Matt Carpenter: Wunderkind

Posted: June 15, 2013 at 9:49 am   /   by   /   comments (0)

Meanwhile…

– Adam Wainwright, too, is dispelling those who questioned whether he would return to his pre-Tommy John effectiveness. He ranks first among qualifying starting pitchers in WAR, innings pitched (103), complete games, shutouts, quality starts, Fielding Independent Pitching, and strikeout-to-walk ratio. He’s also given up the fewest home runs per 9 innings as well as walks per nine innings. In fact, if you take into account his intentional walks, he is on pace to have the highest strikeout-to-walk ratio in history.

– David Freese has rebounded nicely from his less-than-stellar start. Since he hit a grand slam for his first 2013 home run on May 17, he’s slashed .361/.430/.542. Sports talk shows have begun to speculate that this could be his final year in St. Louis due to his age and injury history, but as his lines slowly fall more in line with his career averages, this talk will fade.

– Few Cardinals teams have reached the 100-win plateau. The 2004 and 2005 Cardinals won 105 and 100 games, respectively, but overall, this has happened exactly eight times since the 1882 St. Louis Brown Stockings first began play in the American Association.

This year, though, even with the loss to the Marlins(!) last night, the team is on pace to win 104 games. And while there is a good chance some of the shine will fade (Carpenter, Wainwright, and Yadier Molina are all off to unprecedented starts, while Carlos Beltran faded considerably in the second half last year), keep in mind that of the Cardinals’ remaining 95 games, 45 (47% of the schedule) are against seven of the eight worst teams in the majors:

Miami – 5 (.303 winning percentage)

Houston – 4 (.353)

Milwaukee – 9  (.409)

Chicago Cubs – 17 (.415)

LA Dodgers – 4 (.424)

LA Angels – 3 (.433)

Seattle – 3 (.441)

Fun Notes and Anecdotes

Well, not really a fun note, but an interesting one, anyway. Two weeks ago, the Cardinals and Royals waited out a 4 hour, 32 minute rain delay. I was heading to the train station to go to Chicago at roughly 3:00 that Friday morning, and when we drove by the stadium, the lights were still on. That’s gotta be the crew just cleaning up after the game, I thought.

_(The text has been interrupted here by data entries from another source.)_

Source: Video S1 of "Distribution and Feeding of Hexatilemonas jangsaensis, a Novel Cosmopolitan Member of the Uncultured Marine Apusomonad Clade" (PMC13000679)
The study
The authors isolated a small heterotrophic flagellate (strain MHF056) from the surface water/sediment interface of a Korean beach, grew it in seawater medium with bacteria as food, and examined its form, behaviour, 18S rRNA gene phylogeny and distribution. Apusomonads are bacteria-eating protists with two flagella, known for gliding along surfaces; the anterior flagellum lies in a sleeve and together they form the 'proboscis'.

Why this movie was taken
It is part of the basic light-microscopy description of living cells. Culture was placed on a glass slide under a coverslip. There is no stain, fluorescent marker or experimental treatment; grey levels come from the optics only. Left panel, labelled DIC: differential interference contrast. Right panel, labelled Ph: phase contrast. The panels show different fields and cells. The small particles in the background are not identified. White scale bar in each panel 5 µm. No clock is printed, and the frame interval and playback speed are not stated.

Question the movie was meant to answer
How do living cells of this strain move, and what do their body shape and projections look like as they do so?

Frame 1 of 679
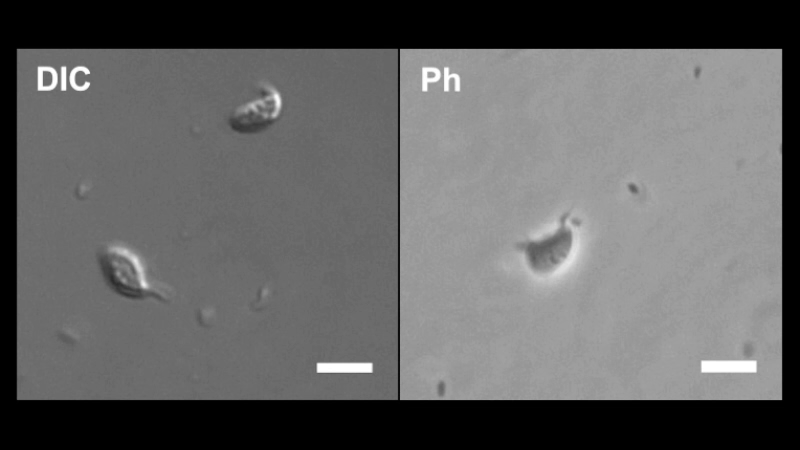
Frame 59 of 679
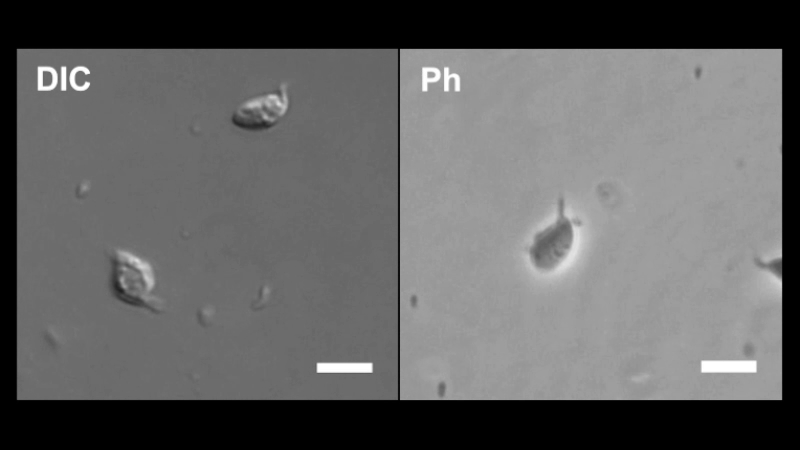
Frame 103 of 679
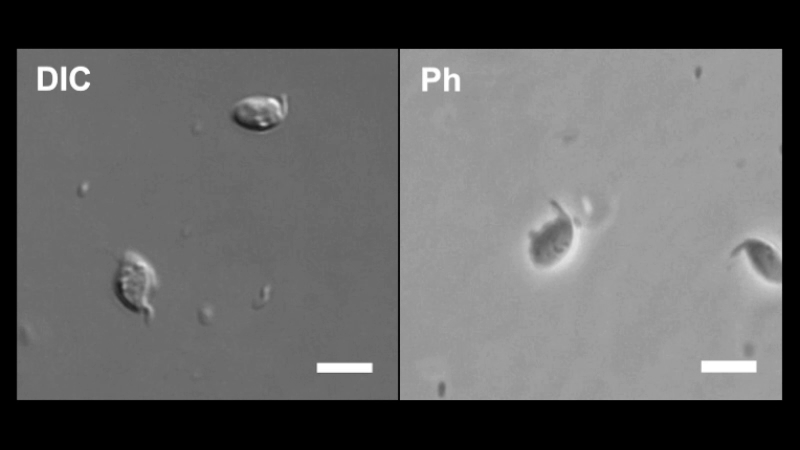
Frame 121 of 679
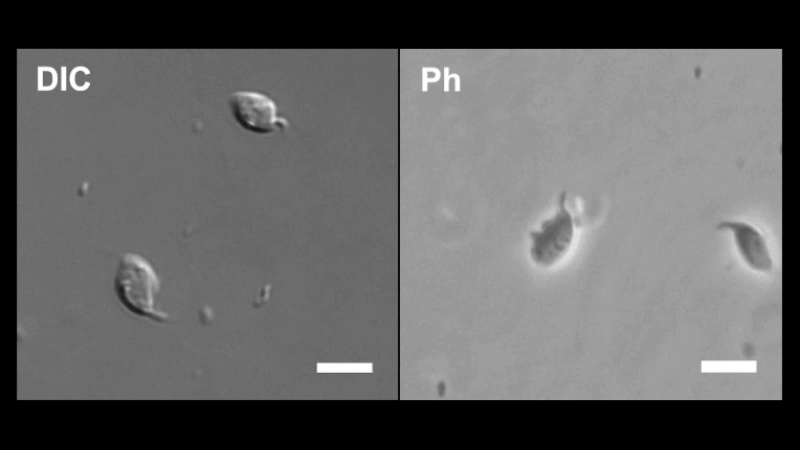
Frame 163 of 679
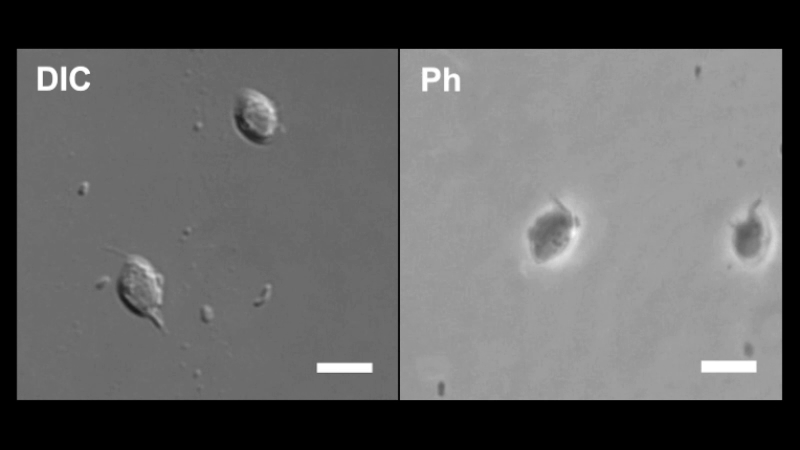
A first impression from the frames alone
A mostly one-sided proboscis sweep, opposite to the direction of turning, suggests the proboscis works as a single steering oar. Seen: looking from rear toward proboscis base, the folded proboscis usually lies to the cell's left as viewed. Examples are the central phase-contrast cell (39, 233, 465, 679), the phase-contrast glider (121, 175, 214), the upper DIC cell (195, 291, 349, 431) and the lower DIC cell (527). The large turns go the other way, clockwise: the central phase-contrast proboscis base passes from the top through the right to the lower right, the lower DIC one from lower right through down to upper left, the upper DIC one from right to down, and the glider's from upper left to right. Inference: a stroke pushing fluid back along one flank would rotate the cell away from that flank, as one oar turns a boat. Beating would then produce torque rather than forward thrust, which would explain why vigorous beating brings pivoting but little travel. The earlier notes guessed a flagellar asymmetry but did not link the stroke side to the turn side. Caveats: the proboscis sometimes points straight or to the other side (261, 427), only four cells are seen, and the contact sheets undersample the beat.

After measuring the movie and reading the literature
Left-beating snout does not predict turning
This tiny gliding cell beats its snout mostly to its left, as its describers already reported, and all four filmed cells turned overall to the right, but in the three that could be measured more left beating did not go with more right turning, so the 'single oar' idea is not supported, although a weak oar effect cannot be excluded.

The decisive tests of the oar idea cannot be run on this video: no cell has a still proboscis, and there are no flow tracers, no known frame rate and no free cell. The one test that can be run came out against it, in three cells.

The first reader proposed that the apusomonad's proboscis works as a single oar: it folds left, so the cell turns right. The description holds. Three cells traced against the body axis fold mostly left (medians +46°, +21°, +23°; left/right frames 220/4, 209/56, 190/74). Measured from the centroid-to-base line the bias stays strong in one cell, is weak in one and vanishes in one. The fourth folds left by eye. Net turning was clockwise in four of four cells (-110°, -162°, -182°; glider axis 132° to 37°).

The paper already reports the left beat, over more than 90°, and says cells bend or contract when changing direction. Its SEM shows the proboscis bent left in dorsal view.

An oar should turn the cell more when it strokes more to one side. Instead, left fold went with less clockwise turning: rank correlation with counterclockwise turn +0.45 (p 0.009), or a non-significant +0.28 with the base reference. The sign may reflect lag of the fitted axis, so I read it only as failure of the prediction. Sensitivity is limited: an injected oar effect of 14-17° per window moves the correlation only to about -0.3, so a weak oar is not excluded.

Individual stretches agree. The phase cell folded left almost always for 240 frames and barely changed direction. The upper DIC cell drifted counterclockwise by nearly 40° in its most left-biased period.

Turning by body reshaping is the best alternative, inferred rather than shown. Roundness rose in four of six turns. It did not rise in the lower DIC turn or the second upper DIC turn, though the latter is visibly reshaped, and it does not correlate with turn size over all windows. In that second turn the rear filament kept its direction within about 35° and showed no matching swing, but a filament stuck to the glass could do so even in rigid rotation.

The feeding cell in Video S2 folds right as viewed, toward its pseudopodia, perhaps because it is seen from the opposite face. It cannot test turning.

What is left is the common turn direction: four of four cells, p = 0.125, cause untested. It needs many more cells with known optical handedness.

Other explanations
Single steering oar, about 15%.
For: opposite signs of fold side and net turn in 4 of 4 cells.
Against: it predicts more clockwise turning in more left-biased windows. In 3 cells the within-cell rank correlation of left fold with counterclockwise turning is +0.45 (body-axis reference; circular-shift null -0.37 to 0.30; p 0.009), the wrong sign; with the base reference +0.28 (p 0.13). In 33 left-biased windows, 11 turned clockwise by >5°, 16 were still and 6 counterclockwise; in 17 others the counts were 11, 3 and 3.
Sensitivity: injecting an oar effect of 14-17° (SD) per window moves r only to -0.28 / -0.37, and 28-34° is needed for about -0.6. A weak oar would be missed, and attachment could absorb torque.

Proboscis points into the turn, about 15%.
For: the positive correlation.
Against: not significant with the base reference; lag of the fitted axis during bending gives the same sign.

Drag or traction by the trailing filament, posterior flagellum or pseudopods, about 10%.
For: filaments and pseudopods are attached at the rear in several turns.
Against: no force measure; untested.

Left bias as a reference-line artefact, about 5%.
For: the upper DIC median falls to +1°.
Against: the phase cell stays at +34°, and the paper independently states a left beat.

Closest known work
Nearest, PMC13000679 (source, opened). Same: left-directed beat, sweep over 90°, bending or contraction in turns. Left as new: only the direction of turning (4 of 4 clockwise) and the failed fold-turn test in 3 cells.
PMC5680276 (opened), tethered human sperm. Same: asymmetric beat gives torque about an attachment, with rotation tested against beat asymmetry. Differs: second-harmonic intensity predicts rotation (R = 0.91), average curvature only weakly (0.13 ± 0.65), so mean bend side is a poor torque proxy there too.
PMC12423646 (opened), review of flagella in free-living flagellates: the passages found do not treat apusomonads or gliding turns.
PMC11098555 (not opened, abstract only): Chlamydomonas modulates beat amplitudes of two flagella to steer.
Searches returned no other open apusomonad description; the classical taxonomic literature was not checked.

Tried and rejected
First masks failed because hole-filling swallowed the panels; one script returned nothing. The first proboscis tracer missed most phase frames and clipped DIC proboscides; it was replaced. The beat spectrum gave no dominant peak (shares 0.03-0.07), so no beat rate is claimed. Video S2 axis fits were too disturbed to measure turning. Roundness did not correlate with turn size and did not rise in 2 of 6 turns. The glider's proboscis was judged by eye only.

Nope. As it turns out, the umps waited out the whole delay thanks to a rule adjustment that took hold this past winter. Thanks to rule 4.12(b)(4):

“(4) Any suspended game not completed prior to the last scheduled game between the two teams during the championship season shall become a called game, as follows:
(i) If such game has progressed far enough to become a regulation game, and one team is ahead, the team that is ahead shall be declared the winner (unless the game is called while an inning is in progress and before the inning is completed, and the visiting team has scored one or more
runs to take the lead, and the home team has not retaken the lead, in which case the score upon the completion of the last full inning shall stand for purposes of this Rule 4.12(b)(4))”

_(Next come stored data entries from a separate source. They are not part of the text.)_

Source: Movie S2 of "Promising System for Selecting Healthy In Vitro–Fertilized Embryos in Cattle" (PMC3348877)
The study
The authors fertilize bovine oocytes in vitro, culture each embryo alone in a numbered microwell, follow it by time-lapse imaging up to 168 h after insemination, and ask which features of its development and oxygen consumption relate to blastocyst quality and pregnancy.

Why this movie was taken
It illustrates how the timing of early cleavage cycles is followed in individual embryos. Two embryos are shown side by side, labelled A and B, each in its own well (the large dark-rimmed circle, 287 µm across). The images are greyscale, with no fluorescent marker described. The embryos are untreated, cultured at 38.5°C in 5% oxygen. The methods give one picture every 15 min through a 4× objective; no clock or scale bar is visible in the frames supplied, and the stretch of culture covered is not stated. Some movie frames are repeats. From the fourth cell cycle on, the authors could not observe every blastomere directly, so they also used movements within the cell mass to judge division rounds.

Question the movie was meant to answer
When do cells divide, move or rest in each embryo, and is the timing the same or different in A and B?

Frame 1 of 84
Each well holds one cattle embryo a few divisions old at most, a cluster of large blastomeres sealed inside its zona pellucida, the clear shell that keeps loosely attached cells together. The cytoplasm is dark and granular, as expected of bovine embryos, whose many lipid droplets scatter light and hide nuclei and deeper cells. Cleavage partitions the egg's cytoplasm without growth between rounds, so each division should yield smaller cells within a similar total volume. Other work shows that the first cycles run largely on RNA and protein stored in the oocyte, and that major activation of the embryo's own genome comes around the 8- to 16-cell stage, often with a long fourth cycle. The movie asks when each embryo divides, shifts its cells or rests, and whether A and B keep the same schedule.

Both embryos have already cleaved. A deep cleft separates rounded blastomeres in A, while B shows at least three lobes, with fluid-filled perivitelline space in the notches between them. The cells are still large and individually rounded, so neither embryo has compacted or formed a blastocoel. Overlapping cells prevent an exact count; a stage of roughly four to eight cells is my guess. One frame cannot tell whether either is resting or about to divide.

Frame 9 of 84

In other words, if it’s the last scheduled game between two teams (as it was between the Cardinals and Royals), if the game’s stopped in the middle of an inning in which the visiting team has taken the lead (the Royals scored three in the ninth to take a 4-2 lead when the rain hit), if the umpires choose to call the game, the score would revert to the score of the last completed inning, when the Cardinals were ahead 2-1 after eight, and the Cardinals would have won.